Autoantibodies interact with the innate immune system, including the complement network and Fc receptors (FcRs) bearing effector cells, resulting in the induction of tissue injury. It was suggested that these two pro-inflammatory pathways might mediate distinct effector responses, and that only one or the other effector arm may usually dominate an inflammatory response. Recent studies, however, support the notion that autoantibody-induced tissue injury may depend on both, FcRs and selected pathways of the complement network. This review summarizes our current knowledge on the interactions between autoantibodies, FcRs and complement components as essential triggers of tissue injury in autoimmune diseases like rheumatoid arthritis, anti-glomerular basement membrane glomerulonephritis and subepidermal blistering diseases. Manipulation of these connective pathways might be of therapeutic use to control antibody-mediated autoimmune diseases.

Introduction

Immunoglobulin G (IgG) molecules are a family of glycoproteins essential for defending the body against invading pathogens. The antibody constant domain is very efficient in initiating pro-inflammatory pathways such as the activation of innate immune effector cells via cellular receptors specific for the antibody constant region (Fcγ receptors; FcγRs) and the activation of the complement system, with the generation of further pro-inflammatory mediators. IgG antibodies consist of four different subclasses in mice (IgG1, IgG2a, IgG2b, and IgG3) and vary greatly in their capacity to recruit different effector pathways. Murine IgG1 antibodies, for example, cannot activate the complement system efficiently, whereas IgG2a, IgG2b and IgG3 do. Similarly, murine IgG3 binds only very weakly if at all to FcγRs but can efficiently activate the classical pathway of complement activation [1].

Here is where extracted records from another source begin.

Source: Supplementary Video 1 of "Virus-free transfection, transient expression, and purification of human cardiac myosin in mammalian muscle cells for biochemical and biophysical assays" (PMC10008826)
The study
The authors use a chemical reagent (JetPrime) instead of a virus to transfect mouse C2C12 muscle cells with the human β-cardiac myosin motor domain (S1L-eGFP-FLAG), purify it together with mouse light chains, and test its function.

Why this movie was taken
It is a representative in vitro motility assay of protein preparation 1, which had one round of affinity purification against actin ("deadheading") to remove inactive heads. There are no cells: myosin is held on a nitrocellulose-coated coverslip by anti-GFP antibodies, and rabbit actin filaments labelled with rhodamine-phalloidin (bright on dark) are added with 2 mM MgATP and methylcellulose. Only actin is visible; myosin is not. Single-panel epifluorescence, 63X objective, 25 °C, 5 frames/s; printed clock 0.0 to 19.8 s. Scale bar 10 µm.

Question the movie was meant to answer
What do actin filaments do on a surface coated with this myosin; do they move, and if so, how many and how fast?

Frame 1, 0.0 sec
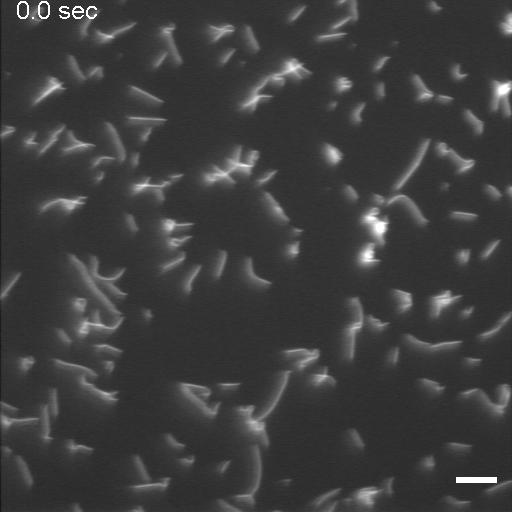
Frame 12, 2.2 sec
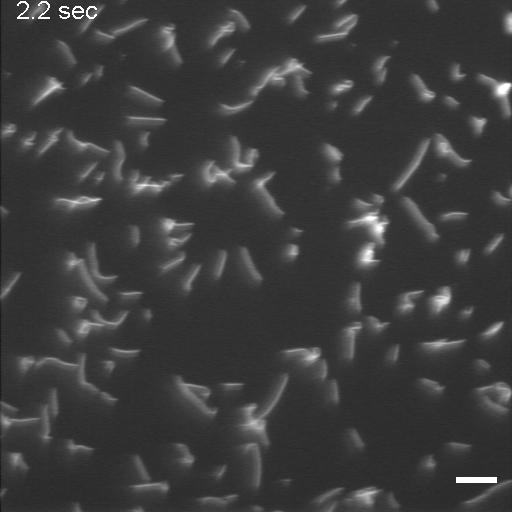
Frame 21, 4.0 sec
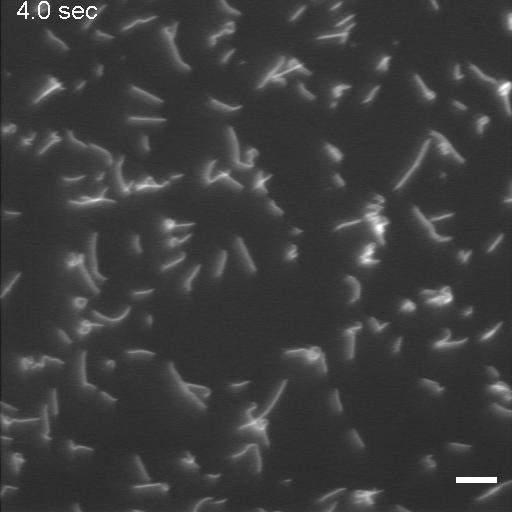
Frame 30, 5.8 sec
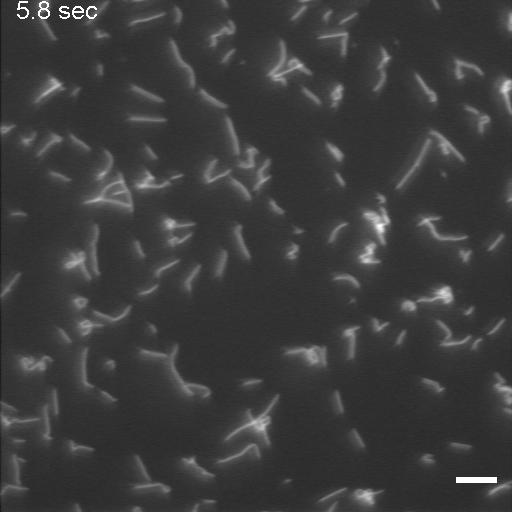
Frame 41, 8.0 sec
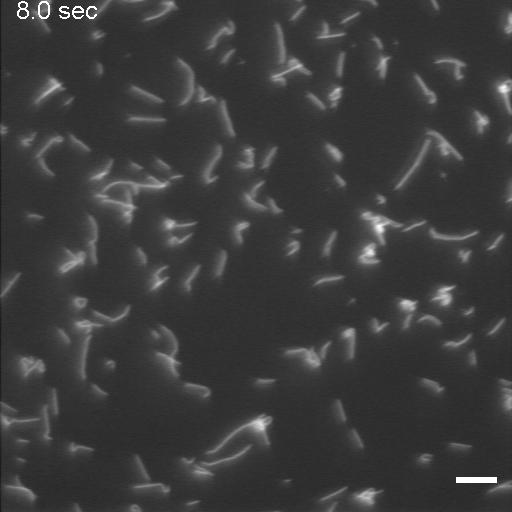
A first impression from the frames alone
Some held filaments start gliding after many seconds of immobility. Seen: filament (a) stays almost in place until about 13 s, then arches over its neighbour and goes on through it by 17.6 s. Filament (b) sits nearly fixed from about 6 s to about 14.6 s, then glides away at roughly 1.5 µm/s until the end. No moving filament clearly strikes (b) before it starts. Inference: some restraints are single, finite-lived bonds that break under the pull of active heads, rather than permanent dead-head attachment. The 35 to 40% that never move within 20 s would then partly be the long tail of a lifetime distribution, and the measured stuck fraction would depend on recording length. Filament (b) might first have been the rear of a longer overlapping filament, so its early history is less certain.

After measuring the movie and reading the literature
Some stuck actin filaments come loose and glide
A minority of actin filaments that sit still on a myosin-coated surface, two of them for about 8 and 12.6 seconds, later come free and glide away, while more than half of the held objects followed did not leave during the recording.

Actin filaments here lie on human cardiac motor fragments; one that does not move is normally counted as stuck. Two filaments were reported to be stuck and then to leave. Both do (2 of 2).

What cannot be tested comes first. Myosin is invisible, no ATP or dead-head series exists, and 20 s is too short for a lifetime distribution. The nature of the restraint is therefore inference.

Filament (a) keeps its place to 0.06 µm for 12 s. Its hooked lower end straightens, the upper tip advances from frame 65-66, and the filament arches through its neighbour. Filament (b) is equally fixed from frame 31 to 70, then glides at 1.5-1.85 µm/s. Steady length and brightness show that each is one filament throughout. Nothing visible touches either at the start, and drift and focus are excluded. The earlier history of (b) is unclear because of overlap.

They are not unique. A loose tracker proposed 28 releases in S1 and 36 in S2. Viewing all of them cut this to about 10 and 12 clear cases, plus (a), which the tracker missed. The remainder are clusters, shape changes or creep, so the pooled rates should not be used as release rates.

Several counts go against the wider explanation. More than half the held objects were still in place after 14.6 s: 31 of 49 in S1, 21 of 36 in S2. The candidate release rate, already an overestimate, falls after 10 s of holding, with one event in 80 s in S1 and one in 41 s in S2. A single lifetime would keep it constant. Numbers are small and tracks are cut by mergers, and (a) itself is a missed late release, but the data lean towards a releasable group plus a persistent one. The reader's statement that some restraints are finite is supported; that they are single bonds broken by pull is untested; that the never-moving filaments are the tail of the same distribution is not supported. A dependence of the motile fraction on recording time is plausible for the releasable group, but the authors' scoring was not reproduced.

The hook in (a) and T145 suggests pushing against a local pin. For straight (b), a stall for lack of active heads remains open.

The paper gives only velocity and motile fraction. Pauses from long-bound heads (PMC5524339) and measured stop times (PMC3812040) are already published. What remains is an ordinary behaviour documented in a new preparation.

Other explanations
1. Too few active heads (stall, no pin): fits straight (b); does not explain the hook of (a). About 0.2 for (b), 0.05 for (a).
2. Contact by another filament: visible gaps at least 1.2 µm (a) and 2.2 µm (b); dim fragments not excluded. About 0.05. Contact was not scored for the other cases; T26 in S2 has filaments gliding beside it.
3. Different filament on top: length and intensity steady. About 0.02.
4. Drift or focus: shift under 0.5 px, focus change seconds earlier. About 0.01.
5. Creep throughout: 0.010 and 0.027 µm/s while held. About 0.02 for these two; but several loose candidates (T53, T117, T125) do creep.
6. Persistent stuck class with a small releasable class: not a rival to the observation, but preferred over the single long-tailed lifetime; about 0.65 against 0.35.

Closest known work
PMC5524339 (opened by search terms), nearest: trace long-bound G680V myosin among skeletal HMM gives long pauses and moving phases. Same: intermittent gliding attributed to a long-bound head. Differs: pins deliberately added, other myosin, and about two-fold faster sliding.
PMC3812040 (opened by search terms): smooth muscle myosin; stop times, run times and motile fraction measured by filament length. Same: stops are finite and timed. Differs: other myosin and stop mechanism.
PMC6494787 (one section read): affinity purification raises motile fraction to about 90% on TMCS. Same: dead heads limit motile fraction. Differs: no dwell times in that section.
PMC9719553 (abstract only): pinned microtubules bend and break.
Left as new: only that it occurs in this human beta-cardiac S1L preparation after deadheading.

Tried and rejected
Pooled release rates (0.038 per s S1, 0.048 S2) are withdrawn as release rates: only about 10 of 28 and 12 of 36 candidates are clear when viewed. A coverage count lost 18 of 49 and 15 of 36 held objects, but includes clusters and objects pulled away. Apparent motile fraction rose with window (S1 small 0.56 at 6 s to 0.68 at 14.6 s; S2 small 0.71 to 0.80), but clearance time and mergers contaminate it. Length test: candidate rate 0.044 (short) against 0.031 (long) per s in S1, 0.058 against 0.038 in S2; same direction but within counting error and affected by candidate quality. One versus two deadheadings: no detectable difference. Literature searches found no release lifetime for dead heads in a cardiac assay.

The family of the murine FcγRs consists of three activating (FcγRI, III, IV) and one inhibitory (FcγRIIB) member. Importantly, all inflammatory cell types (such as mast cells, monocytes, macrophages, eosinophils and neutrophils) express activating and inhibitory FcγRs simultaneously, thereby setting a threshold for cell activation by IgG [2]. Low affinity FcγRIII can be engaged by IgG1 and IgG2, whereas FcγRIV can be engaged by IgG2 antibodies only [1].

The activation of complement can occur by three different pathways, the classical (CP), the lectin (LP), and the alternative pathway (AP). The CP is activated primarily by antigen-antibody complexes binding to C1q, the LP is initiated by ficolins and mannan binding lectin (MBL) binding to certain carbohydrates, and the AP can be activated by spontaneous C3 hydrolysis or via properdin, generating C3(H₂O), which can bind factor B (fB). Activation of each of these pathways generates C3-convertases resulting in activation of the common terminal pathway and initiating several effector responses, such as chemotaxis by C3a and C5a, opsonization by C3b, and cell lysis by the membrane attack complex (MAC) [3].

Occasionally, in the setting of an autoimmune disease, IgG antibodies to autologous structures may develop and cause different forms of tissue damage. Many informative animal models are available in which autoantibodies play a clear role, providing opportunities for detailed analysis of similar disease pathways operating in human autoimmune diseases. In this review we have focused on effector pathways involved in murine models of rheumatoid arthritis, glomerulonephritis and autoimmune subepidermal blistering diseases.